Although the data below contains pictures, output only the lines between those holding "Frame 1, 00:00:00" and "Frame 23, 00:16:31", inclusive, exactly and without those pictures.

**Stored dataset items**
***

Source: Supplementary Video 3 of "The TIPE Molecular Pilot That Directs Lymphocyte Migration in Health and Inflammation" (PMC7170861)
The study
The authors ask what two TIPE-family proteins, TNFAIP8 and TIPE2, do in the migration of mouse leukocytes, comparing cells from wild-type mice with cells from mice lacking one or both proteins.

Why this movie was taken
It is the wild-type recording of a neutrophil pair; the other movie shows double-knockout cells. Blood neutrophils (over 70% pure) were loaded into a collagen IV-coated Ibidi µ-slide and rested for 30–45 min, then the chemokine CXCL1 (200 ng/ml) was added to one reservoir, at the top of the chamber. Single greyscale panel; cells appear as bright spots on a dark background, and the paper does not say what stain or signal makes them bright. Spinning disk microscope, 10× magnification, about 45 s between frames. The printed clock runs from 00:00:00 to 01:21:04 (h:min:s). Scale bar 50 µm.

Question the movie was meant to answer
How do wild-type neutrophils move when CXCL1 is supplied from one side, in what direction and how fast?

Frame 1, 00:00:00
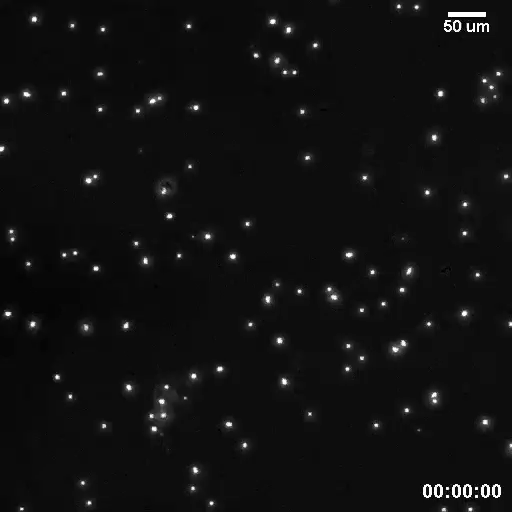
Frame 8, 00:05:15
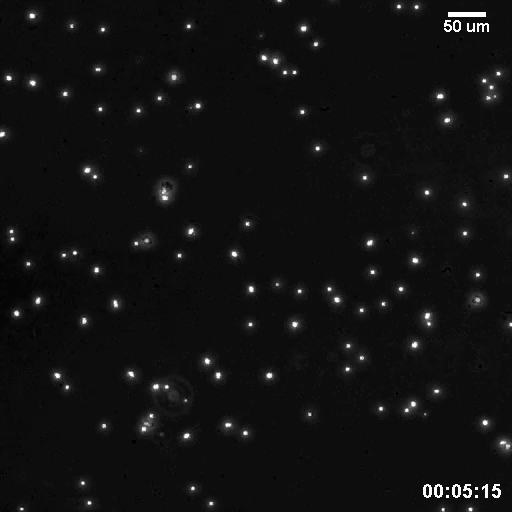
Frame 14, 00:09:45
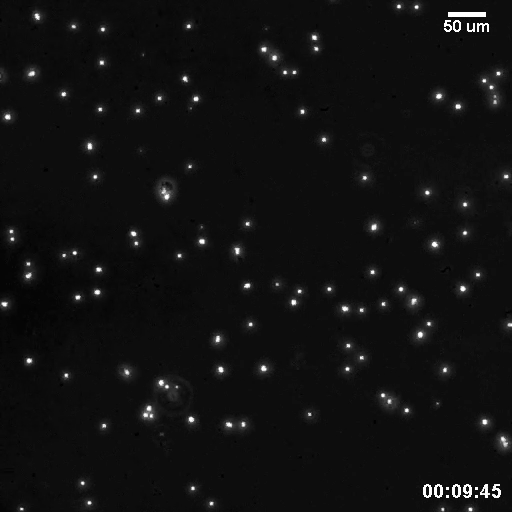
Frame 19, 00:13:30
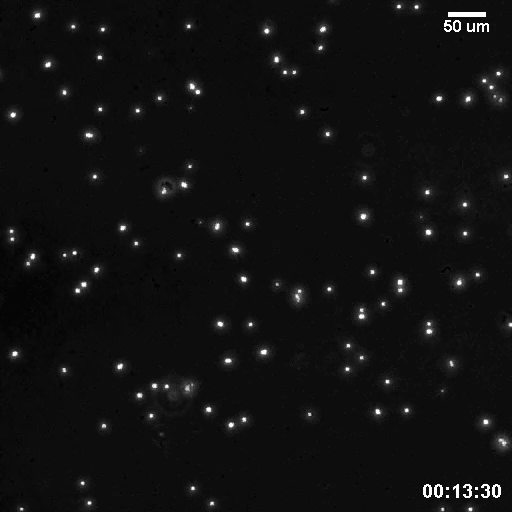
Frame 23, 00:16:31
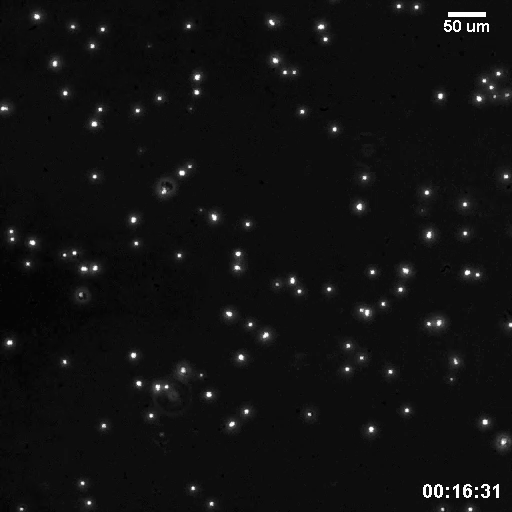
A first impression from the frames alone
Bodies without persistent steps rise toward the CXCL1 reservoir as fast as the neutrophils climb. Seen: small cells and tiny spots rise at about 2-4.5 µm/min with no step persistence, and one tiny spot gains roughly 240 µm. Bright crawlers average about 2.4 µm/min of net climb. Attached cells stay fixed, so this is not stage drift. Inference: slow flow, or a solute-gradient effect such as diffusiophoresis, carries unattached bodies toward the source. The upward bias of the crawlers then does not by itself prove chemotaxis. The background mentions no flow, and the companion knockout recording reportedly lacks this rise.

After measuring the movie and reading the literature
Debris and neutrophils drift together toward the chemokine
In the one wild-type neutrophil movie, loose specks and small non-crawling cells (12 of 12 in the strict set) drift toward the chemokine side about as fast as the neutrophils, while in the companion mutant movie loose bodies do not, so slow fluid flow could explain part or all of the apparent wild-type chemotaxis.

Neutrophils placed below a CXCL1 reservoir are expected to crawl upward. In this one wild-type movie 39 of 42 do, at 2.6 µm/min. The question was whether things that cannot crawl do the same. No beads, fixed cells or second wild-type recording exist to test the cause.

The rise of loose bodies is real. Immobile cells hold still (0.03 µm/min; registration within 0.15 px). Small bodies, picked by brightness and displacement, show no memory from step to step and spread like Brownian particles, yet 12 of 12 in the strict set rise, at 2.75±0.34 µm/min. Looser cuts give 1.6 to 3.1. One speck climbs 242 µm. Specks and small cells nearby travel in parallel. The drift is steady for 80 minutes and fans outward in a way compatible with incompressible flow. In the double-knockout movie only 24 of 84 small bodies move up, with a slight net descent. Flow in one chamber is the simplest reading; phoresis should have appeared in both. The chamber's designers warn that reservoir bubbles drive flow through the observation area. The origin here is not seen.

Whether the flow carries the neutrophils is undecided. For: the small-body field predicts their mean climb (2.73 against 2.60); they move faster upward than downward by 1.89 µm/min, as knockout tracks plus drift would (1.74), and knockout cells show no such difference; climb does not grow with a cell's own sideways speed; and subtracting the drift takes directionality from 0.73 to roughly zero. Against: gripping cells should resist flow; crawlers near loose bodies climb less than them (2.37 against 3.07); their climb does not follow the field's vertical trend; they also crawl faster than knockout cells after the mean is removed; adding drift to knockout tracks overshoots (0.91); and a speed-matched test of step distributions cannot tell carriage from biased heading. I put the two at about even.

The paper reports 0.62 against 0.04 directionality and attributes the loss to TIPE deficiency (Supplementary Fig. 1e). The passages read and the video legends mention no drift correction or flow. Its no-chemokine T-cell control has non-zero directionality in both genotypes. The wild-type T-cell movie has a weaker passive drift than its cells' own movement, and transwell data are untouched.

So: the observation is confirmed, flow is well supported for loose bodies, diffusiophoresis is disfavoured, and carriage of neutrophils remains a live, unproven reading. It is a known chamber artefact in a new place. Beads in both chambers would settle it.

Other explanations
1. True chemotaxis supplies most of the neutrophils' climb, alongside a passive drift of similar size. For: persistence, gripping, crawlers near passive bodies slower than them, no vertical match to the field, heading-bias model fits equally once speed-matched. Against: up/down speed asymmetry, near-zero residual directionality. About 45%. It cannot explain the specks.

2. Diffusiophoresis or diffusio-osmosis. For: size-independent drift toward the source. Against: absent in the DKO chamber with the same nominal chemokine; steady for 80 min. About 8%; untested directly.

3. Small bodies are weakly motile chemotactic leukocytes. For: neutrophil purity only >70%. Against: no step persistence, near-linear MSD, and specks drift equally. About 4%.

4. Tilt or sedimentation along the floor. Against: should depend on size; fanned field not expected. About 3%.

5. Stage drift, tracking or compression artefact. Against: registration, fixed tracks, and no rise in DKO with the same pipeline. Under 1%.

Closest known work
Nearest: PMC3118187 (opened), the µ-Slide Chemotaxis paper. Same: this chamber family, and the warning that reservoir air bubbles expand and shrink and induce flow through the 140 nl observation area, and that plugs prevent evaporation flow. Differs: in the passages read, no tracking of loose bodies and no effect on directionality; it says no flow appears without applied pressure. Left as new: a measured passive drift in this published recording, about equal to the neutrophils' climb and absent in the paired mutant recording.

PMC7231302 (opened): flow-free chamber for Jurkat chemotaxis; same concern, different device; no passive-body test in the passages read.

PMC3001854 (opened): bridge-chamber gap said to be too small for flow; no tracer analysis in the passages read.

PMC8695405 (opened): later TIPE paper on lung T cells; no drift treatment in the passages read.

PMC3212573 (abstract only): amoeboid walking, gliding and swimming.
PMC9933534 (abstract only): diffusiophoresis and diffusio-osmosis in dead-end channels.
Searches 20-22, 27-29, 31-33 showed no reanalysis of these movies.

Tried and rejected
- First tracking summary crashed on invalid detections; fixed in a check.
- Step-distribution comparison: in a check DKO-plus-drift looked better than biased headings (KS 0.07 against 0.16), but that heading model used the slower DKO speeds. Matched for speed and resampled by track, they tie (0.086 against 0.090, 59%). Withdrawn as evidence.
- Adding the drift to DKO tracks gives directionality 0.91, above the WT 0.73: it overshoots, so full carriage of all crawlers is not an exact match.
- Vertical variation of the field against crawler climb: slope 0.02, no support.
- Shared temporal fluctuation of small bodies: vertical 0.16±0.05, sideways -0.03±0.06; pairs not independent, not relied on.
- Excluding rest episodes changes crawler drift little (2.65 µm/min).
- Faint detections flickering on fixed objects lower the passive mean when admitted.
- T-cell WT movie as a clean control: few small bodies, partial drift only.

***

**Task output**
Frame 1, 00:00:00
Frame 8, 00:05:15
Frame 14, 00:09:45
Frame 19, 00:13:30
Frame 23, 00:16:31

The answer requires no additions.